═══ RECORDS FOR THIS TASK ═══

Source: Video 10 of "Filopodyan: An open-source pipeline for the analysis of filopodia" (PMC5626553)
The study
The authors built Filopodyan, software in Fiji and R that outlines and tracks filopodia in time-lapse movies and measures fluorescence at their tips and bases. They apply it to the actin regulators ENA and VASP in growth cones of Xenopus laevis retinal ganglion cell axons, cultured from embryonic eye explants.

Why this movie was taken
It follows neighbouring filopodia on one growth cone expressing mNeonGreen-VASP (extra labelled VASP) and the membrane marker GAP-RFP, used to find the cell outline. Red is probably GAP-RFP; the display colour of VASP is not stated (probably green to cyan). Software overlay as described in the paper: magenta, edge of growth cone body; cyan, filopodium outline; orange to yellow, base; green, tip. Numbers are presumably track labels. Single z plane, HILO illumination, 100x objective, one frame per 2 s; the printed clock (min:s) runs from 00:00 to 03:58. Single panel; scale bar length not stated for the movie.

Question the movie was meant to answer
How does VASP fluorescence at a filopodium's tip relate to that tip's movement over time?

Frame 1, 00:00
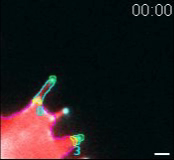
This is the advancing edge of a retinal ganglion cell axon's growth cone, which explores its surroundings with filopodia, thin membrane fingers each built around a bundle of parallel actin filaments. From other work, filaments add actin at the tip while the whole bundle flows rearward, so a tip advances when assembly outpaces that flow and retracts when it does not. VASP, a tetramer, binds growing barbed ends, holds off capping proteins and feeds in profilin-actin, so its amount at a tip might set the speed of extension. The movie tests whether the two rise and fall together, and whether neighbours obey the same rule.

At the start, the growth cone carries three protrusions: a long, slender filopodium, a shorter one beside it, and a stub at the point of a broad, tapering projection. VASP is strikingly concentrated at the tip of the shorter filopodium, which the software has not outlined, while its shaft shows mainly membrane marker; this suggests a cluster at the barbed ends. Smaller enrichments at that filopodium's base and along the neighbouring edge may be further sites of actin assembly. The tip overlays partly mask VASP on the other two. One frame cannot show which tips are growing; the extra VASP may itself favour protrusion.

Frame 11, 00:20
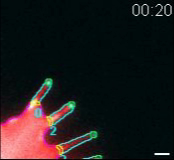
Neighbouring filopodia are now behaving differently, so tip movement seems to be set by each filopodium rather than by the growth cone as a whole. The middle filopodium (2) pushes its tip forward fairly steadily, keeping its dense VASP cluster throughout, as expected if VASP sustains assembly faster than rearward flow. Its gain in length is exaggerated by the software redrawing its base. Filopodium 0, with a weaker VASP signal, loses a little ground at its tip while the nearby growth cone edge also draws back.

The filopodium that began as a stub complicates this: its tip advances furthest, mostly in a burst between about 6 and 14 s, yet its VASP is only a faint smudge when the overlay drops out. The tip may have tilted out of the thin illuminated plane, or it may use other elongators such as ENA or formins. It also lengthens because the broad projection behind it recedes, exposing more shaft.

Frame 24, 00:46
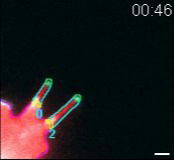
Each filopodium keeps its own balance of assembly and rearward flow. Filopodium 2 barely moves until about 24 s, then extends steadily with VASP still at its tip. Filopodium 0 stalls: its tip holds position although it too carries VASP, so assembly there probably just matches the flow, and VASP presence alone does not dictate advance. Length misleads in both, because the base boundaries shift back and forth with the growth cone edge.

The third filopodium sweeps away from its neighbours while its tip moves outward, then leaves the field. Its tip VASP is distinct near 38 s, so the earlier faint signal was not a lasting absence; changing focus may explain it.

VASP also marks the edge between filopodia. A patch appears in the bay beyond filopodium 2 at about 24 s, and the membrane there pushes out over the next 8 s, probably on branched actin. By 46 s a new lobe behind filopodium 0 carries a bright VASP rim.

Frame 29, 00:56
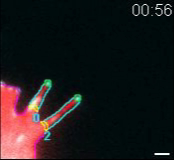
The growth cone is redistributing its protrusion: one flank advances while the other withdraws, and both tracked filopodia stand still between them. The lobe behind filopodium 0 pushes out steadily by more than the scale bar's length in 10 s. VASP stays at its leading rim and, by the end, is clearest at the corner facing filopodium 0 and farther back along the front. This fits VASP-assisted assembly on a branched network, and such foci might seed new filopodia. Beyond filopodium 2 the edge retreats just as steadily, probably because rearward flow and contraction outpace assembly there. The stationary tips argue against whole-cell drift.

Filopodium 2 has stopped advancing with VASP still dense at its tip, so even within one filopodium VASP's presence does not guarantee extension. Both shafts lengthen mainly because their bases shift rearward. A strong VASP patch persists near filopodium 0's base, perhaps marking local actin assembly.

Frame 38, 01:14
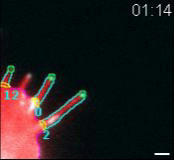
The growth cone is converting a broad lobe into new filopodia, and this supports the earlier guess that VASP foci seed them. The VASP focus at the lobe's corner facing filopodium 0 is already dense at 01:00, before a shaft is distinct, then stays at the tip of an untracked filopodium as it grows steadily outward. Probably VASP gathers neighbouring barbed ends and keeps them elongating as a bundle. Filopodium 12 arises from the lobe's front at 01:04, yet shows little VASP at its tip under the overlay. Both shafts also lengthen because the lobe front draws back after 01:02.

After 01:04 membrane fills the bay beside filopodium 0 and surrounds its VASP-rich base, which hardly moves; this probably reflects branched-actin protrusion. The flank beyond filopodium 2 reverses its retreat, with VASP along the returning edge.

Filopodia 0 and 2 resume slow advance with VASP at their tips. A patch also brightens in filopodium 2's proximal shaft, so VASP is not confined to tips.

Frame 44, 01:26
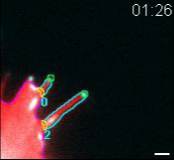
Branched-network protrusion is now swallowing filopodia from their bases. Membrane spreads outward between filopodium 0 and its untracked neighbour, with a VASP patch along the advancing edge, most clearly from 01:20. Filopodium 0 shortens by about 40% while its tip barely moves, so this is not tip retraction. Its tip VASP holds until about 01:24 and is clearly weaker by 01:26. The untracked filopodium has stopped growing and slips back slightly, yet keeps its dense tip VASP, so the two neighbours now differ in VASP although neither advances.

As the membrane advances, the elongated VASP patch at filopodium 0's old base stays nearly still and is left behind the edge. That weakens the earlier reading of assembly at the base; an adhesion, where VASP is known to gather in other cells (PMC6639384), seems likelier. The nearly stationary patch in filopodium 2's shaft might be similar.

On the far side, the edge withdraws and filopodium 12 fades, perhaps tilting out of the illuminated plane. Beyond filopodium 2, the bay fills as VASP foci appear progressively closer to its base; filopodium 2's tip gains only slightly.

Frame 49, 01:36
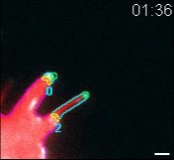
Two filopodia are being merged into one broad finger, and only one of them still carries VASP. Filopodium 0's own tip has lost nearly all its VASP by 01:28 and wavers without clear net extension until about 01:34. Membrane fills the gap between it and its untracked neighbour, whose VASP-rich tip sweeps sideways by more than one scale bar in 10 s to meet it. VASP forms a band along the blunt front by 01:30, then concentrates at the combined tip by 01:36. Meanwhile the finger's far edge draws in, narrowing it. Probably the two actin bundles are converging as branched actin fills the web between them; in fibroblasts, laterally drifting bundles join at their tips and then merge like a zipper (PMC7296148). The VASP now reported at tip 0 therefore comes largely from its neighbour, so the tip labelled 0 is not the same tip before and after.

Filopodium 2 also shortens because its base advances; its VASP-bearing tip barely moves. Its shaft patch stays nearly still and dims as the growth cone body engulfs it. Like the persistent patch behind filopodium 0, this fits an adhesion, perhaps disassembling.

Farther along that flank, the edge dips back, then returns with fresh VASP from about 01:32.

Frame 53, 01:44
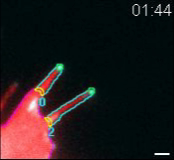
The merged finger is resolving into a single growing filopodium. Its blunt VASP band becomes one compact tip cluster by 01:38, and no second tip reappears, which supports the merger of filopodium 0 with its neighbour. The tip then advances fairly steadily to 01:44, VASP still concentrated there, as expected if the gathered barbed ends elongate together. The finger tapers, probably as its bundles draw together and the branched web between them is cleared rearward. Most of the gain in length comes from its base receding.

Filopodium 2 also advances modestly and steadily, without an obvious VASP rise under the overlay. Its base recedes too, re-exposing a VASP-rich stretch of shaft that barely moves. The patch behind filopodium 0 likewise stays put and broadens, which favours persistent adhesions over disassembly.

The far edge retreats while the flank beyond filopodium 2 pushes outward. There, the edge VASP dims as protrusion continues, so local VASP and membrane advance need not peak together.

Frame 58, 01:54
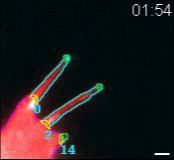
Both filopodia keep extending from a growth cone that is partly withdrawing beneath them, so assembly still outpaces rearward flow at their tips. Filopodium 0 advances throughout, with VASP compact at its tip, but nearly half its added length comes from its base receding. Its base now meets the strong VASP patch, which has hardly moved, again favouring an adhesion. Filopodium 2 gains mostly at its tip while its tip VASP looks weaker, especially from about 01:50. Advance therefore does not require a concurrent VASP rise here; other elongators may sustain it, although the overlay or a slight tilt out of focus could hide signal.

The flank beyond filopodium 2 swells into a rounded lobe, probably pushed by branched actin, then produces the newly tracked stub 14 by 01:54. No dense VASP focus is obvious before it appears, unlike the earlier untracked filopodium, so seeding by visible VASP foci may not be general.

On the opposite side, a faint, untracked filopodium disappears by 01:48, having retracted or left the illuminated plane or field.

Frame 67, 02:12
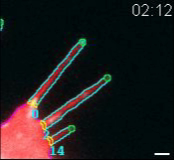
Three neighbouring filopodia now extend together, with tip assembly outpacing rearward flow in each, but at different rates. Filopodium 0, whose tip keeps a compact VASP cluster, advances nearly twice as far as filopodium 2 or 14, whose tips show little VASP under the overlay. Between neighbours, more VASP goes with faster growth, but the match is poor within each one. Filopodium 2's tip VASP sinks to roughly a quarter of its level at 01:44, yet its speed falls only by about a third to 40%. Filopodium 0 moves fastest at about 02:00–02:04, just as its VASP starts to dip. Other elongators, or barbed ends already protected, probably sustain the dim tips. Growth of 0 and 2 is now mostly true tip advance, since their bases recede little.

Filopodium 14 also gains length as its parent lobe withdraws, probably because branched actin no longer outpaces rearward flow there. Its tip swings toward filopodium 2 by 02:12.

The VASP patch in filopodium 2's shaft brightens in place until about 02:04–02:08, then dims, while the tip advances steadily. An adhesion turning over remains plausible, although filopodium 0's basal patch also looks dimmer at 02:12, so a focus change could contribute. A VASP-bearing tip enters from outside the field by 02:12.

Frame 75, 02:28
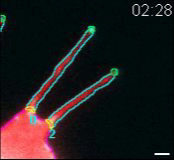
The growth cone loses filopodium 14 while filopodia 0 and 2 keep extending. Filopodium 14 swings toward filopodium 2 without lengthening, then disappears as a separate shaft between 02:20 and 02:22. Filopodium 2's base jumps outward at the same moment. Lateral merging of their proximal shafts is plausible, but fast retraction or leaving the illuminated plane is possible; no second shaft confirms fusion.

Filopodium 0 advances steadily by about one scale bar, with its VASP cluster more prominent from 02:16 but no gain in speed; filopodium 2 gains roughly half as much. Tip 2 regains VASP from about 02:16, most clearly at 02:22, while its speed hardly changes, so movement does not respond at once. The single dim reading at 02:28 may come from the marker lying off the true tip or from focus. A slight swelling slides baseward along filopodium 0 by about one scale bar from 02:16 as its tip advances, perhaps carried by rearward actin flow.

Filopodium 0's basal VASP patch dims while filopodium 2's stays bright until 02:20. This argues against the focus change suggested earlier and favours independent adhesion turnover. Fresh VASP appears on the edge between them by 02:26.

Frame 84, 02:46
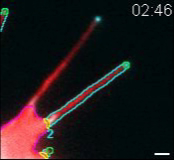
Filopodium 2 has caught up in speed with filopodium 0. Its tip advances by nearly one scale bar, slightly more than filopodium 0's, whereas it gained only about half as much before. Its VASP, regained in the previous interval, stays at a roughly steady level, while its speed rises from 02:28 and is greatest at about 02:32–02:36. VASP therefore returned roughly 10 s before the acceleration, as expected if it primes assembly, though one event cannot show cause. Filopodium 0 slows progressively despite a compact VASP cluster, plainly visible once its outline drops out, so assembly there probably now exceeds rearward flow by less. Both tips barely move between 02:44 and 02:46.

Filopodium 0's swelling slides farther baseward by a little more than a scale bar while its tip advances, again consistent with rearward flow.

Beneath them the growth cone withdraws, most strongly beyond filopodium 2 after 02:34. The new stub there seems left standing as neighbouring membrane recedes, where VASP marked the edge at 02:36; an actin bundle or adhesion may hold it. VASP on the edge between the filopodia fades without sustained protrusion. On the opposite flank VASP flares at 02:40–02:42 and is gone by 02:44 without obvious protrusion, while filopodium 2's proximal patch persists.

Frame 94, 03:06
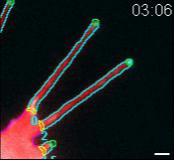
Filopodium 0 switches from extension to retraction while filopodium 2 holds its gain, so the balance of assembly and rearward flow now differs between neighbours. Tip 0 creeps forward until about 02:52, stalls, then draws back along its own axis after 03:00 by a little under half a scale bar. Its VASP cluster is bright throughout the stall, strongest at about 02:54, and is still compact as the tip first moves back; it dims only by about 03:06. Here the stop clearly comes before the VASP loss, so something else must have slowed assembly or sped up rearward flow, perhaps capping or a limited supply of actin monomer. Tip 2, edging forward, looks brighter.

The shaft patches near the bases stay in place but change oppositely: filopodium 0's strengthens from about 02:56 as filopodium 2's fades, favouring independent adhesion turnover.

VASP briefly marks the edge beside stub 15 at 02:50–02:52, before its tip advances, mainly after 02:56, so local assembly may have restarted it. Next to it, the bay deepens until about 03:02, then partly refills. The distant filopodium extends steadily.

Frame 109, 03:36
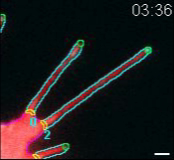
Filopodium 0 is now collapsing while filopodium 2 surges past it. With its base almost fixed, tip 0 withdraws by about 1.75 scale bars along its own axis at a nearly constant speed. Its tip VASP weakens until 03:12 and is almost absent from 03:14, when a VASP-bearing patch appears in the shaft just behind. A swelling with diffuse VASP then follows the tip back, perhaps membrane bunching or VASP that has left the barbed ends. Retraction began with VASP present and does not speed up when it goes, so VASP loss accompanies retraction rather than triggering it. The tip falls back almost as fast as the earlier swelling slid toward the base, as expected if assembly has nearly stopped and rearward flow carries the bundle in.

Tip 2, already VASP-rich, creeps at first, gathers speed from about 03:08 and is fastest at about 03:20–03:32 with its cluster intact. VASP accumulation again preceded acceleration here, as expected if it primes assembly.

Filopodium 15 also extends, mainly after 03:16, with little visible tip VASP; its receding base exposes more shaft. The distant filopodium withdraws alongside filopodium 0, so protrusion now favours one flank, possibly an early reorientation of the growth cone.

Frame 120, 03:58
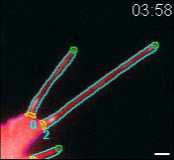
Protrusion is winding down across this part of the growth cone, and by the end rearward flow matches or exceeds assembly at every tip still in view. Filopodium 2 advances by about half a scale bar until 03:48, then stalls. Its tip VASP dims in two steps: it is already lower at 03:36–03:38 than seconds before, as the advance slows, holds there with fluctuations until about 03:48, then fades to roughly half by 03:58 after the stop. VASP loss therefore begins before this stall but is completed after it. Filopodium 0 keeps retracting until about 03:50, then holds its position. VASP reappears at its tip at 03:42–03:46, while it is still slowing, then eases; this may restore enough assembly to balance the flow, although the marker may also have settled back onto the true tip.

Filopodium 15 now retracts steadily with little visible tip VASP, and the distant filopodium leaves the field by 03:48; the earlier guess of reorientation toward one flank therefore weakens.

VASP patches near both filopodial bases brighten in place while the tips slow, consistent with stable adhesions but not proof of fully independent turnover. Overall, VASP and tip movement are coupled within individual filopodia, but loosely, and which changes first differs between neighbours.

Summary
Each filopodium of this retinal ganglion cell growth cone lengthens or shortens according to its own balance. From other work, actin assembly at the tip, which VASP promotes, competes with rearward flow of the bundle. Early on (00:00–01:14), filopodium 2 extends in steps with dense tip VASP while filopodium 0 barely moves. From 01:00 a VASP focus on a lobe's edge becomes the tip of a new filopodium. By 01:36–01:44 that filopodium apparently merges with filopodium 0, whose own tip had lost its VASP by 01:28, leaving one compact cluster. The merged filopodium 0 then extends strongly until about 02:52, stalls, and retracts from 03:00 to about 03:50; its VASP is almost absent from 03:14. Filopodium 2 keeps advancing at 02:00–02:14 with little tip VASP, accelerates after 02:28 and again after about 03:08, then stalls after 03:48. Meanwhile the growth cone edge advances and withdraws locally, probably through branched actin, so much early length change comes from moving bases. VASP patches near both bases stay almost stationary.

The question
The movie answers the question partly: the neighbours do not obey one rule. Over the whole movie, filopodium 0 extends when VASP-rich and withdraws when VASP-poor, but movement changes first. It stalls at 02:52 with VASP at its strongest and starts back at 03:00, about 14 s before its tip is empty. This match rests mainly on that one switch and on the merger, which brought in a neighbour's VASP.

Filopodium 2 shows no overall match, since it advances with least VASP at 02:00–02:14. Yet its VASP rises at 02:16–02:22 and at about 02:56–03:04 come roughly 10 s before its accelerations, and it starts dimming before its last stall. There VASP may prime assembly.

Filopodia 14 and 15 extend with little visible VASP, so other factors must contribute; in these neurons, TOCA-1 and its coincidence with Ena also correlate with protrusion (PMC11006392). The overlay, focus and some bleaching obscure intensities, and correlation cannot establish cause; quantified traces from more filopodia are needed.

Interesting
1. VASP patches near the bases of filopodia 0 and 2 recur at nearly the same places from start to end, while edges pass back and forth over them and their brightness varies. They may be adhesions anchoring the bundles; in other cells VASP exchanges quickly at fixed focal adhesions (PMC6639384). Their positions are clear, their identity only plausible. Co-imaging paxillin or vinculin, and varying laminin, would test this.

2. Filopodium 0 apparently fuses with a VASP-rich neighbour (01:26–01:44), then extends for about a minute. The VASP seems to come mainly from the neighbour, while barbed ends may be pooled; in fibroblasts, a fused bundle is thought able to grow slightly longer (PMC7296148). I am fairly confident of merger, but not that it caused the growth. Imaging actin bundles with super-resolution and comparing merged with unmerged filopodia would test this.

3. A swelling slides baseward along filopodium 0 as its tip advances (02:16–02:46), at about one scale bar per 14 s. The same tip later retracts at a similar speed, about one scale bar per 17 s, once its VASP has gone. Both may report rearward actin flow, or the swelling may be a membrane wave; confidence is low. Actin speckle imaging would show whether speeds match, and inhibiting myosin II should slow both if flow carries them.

═══

* WHAT TO PRODUCE
The entries above hold a line with "After 01:04 membrane" and a later line with "Frame 44, 01:26". Write out exactly those lines and all lines between, nothing more.

* OUTPUT FOR THIS TASK
After 01:04 membrane fills the bay beside filopodium 0 and surrounds its VASP-rich base, which hardly moves; this probably reflects branched-actin protrusion. The flank beyond filopodium 2 reverses its retreat, with VASP along the returning edge.

Filopodia 0 and 2 resume slow advance with VASP at their tips. A patch also brightens in filopodium 2's proximal shaft, so VASP is not confined to tips.

Frame 44, 01:26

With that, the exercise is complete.